Von Mag. Alexandra Wimmer und Mag. Sabine Stehrer

Zwölfjährige, körperlich voll ausgereifte Mädchen, die – geschminkt und gestylt – locker als 17-Jährige durchgehen, 13-jährige Burschen, die sich im Internet über Analverkehr und Intimrasur schlau machen und ihr „erstes Mal“ planen – die Geschlechtsreife beginnt immer früher. Um wie viel früher, weiß Dr. Martina Leibovici-Mühlberger, Gynäkologin, Psychotherapeutin, Erziehungsberaterin und Gründerin der ARGE Erziehungsberatung in Wien. „Im Jahr 1830 setzte bei den Mädchen die Menarche, also der Beginn der Monatsblutung, und damit die Pubertät mit rund 17 Jahren ein“, so die Expertin. „1980 lag der Beginn der Monatsblutung bei durchschnittlich 12,5 Jahren und heute beginnt sie nochmals rund ein dreiviertel Jahr früher.“ Auch bei den Burschen, bei denen die Pubertät nicht schlagartig, sondern nach und nach einsetzt, hat sich der Beginn nach vorne verschoben – sie erfolgt im Schnitt zwei Jahre später als bei den Mädchen.

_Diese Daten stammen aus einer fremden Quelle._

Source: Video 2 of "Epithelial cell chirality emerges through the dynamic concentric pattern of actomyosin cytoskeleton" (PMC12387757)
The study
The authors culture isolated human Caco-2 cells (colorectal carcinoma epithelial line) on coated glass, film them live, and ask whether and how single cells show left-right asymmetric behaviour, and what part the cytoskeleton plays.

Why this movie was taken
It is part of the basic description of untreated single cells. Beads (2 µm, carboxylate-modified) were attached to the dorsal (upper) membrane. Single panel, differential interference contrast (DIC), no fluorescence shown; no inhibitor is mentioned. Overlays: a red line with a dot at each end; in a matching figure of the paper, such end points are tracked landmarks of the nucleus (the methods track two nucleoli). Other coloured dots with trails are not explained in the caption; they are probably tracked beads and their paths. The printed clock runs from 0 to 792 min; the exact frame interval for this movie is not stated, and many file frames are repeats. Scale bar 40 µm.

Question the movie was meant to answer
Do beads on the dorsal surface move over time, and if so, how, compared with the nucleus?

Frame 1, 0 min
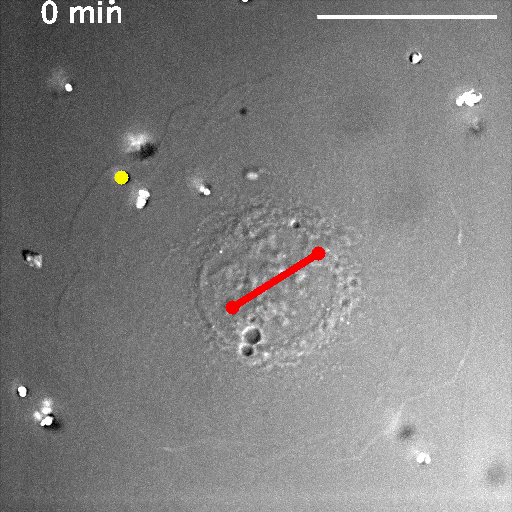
A single Caco-2 cell has spread into a thin, roughly round sheet on the coated glass, with no neighbours in view to give it direction. Its faint margin encloses an area about 90 µm across. The large nucleus lies near the middle, within a collar of granular cytoplasm, probably vesicles and other organelles, while the smooth periphery is too thin to give much DIC contrast. Two rounded bodies at the nuclear border could be vacuoles or lipid droplets.

In spread cells generally, actin assembles near the edge and moves inward, myosin II contracts the network, and adhesions pass the force to the substrate. The cortex can drag membrane-bound particles along, and the cytoskeleton can also turn the nucleus through its links to the nuclear envelope. Because actin filaments are helical, such forces can in principle acquire a consistent handedness.

The beads report dorsal surface movement, and the line joining two nuclear landmarks, probably nucleoli, reports nuclear orientation. Comparing them tests whether surface and nucleus move together. Several beads or clusters lie over the thin cytoplasm between nucleus and margin; others lie beyond it, probably on the glass, and could serve as stationary references. This frame sets the starting positions; it cannot yet show flow or rotation.

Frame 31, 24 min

Woran liegt die Frühreife der Kinder? „Sie kommt unter anderem daher, dass unsere Gesellschaft heute eine durchwegs gute und hochkalorische Ernährung bieten kann“, erklärt die Gynäkologin. „In der menschlichen Entwicklungsgeschichte gibt es erst seit den letzten paar Generationen ein über lange Strecken gesichertes Kalorienangebot.“ Was die Kalorienzufuhr bewirkt? „Im heranwachsenden Organismus wird ein Fettdepot angelegt – ab einem bestimmten Ausmaß erhält der weibliche Körper das Signal zu menstruieren.“ Die frühe Entwicklung der Burschen werde vor allem durch die zunehmende Sexualisierung der Gesellschaft durch die Medien gefördert. „Die ständige Präsenz von sexuellen Impulsen scheint stark stimulierend auf den Organismus zu wirken.“

Geschlechtsreife & Gehirn
Die Pubertät beginnt nicht nur früher, sie dauert auch wesentlich länger – waren es einst zwei, drei Jahre, so kann sie heute bis zu zehn Jahre dauern. Warum? „Die Pubertierenden haben zwar einen körperlich reifen Organismus, die neuro-physiologische Entwicklung hinkt aber nach, weil bestimmte Partien im Gehirn erst mit 21, 22 Jahren ausgereift sind“, weiß Leibovici-Mühlberger. Zu diesen Hirnpartien zählt etwa der präfrontale Cortex, der für das planerische Denken, die Voraussicht, das langfristige Abschätzen von Konsequenzen zuständig ist. Auch die Amygdala, verantwortlich für die Affektkontrolle, ist bei den Pubertierenden noch nicht ausgereift. Im Klartext: Trotz frühreifer Körper – die neurologische Reifezeit hat sich bis heute nicht wirklich verändert. Erst mit rund 20 Jahren geht die anstrengende Konflikt- und Kampfzeit ins junge Erwachsenenalter über.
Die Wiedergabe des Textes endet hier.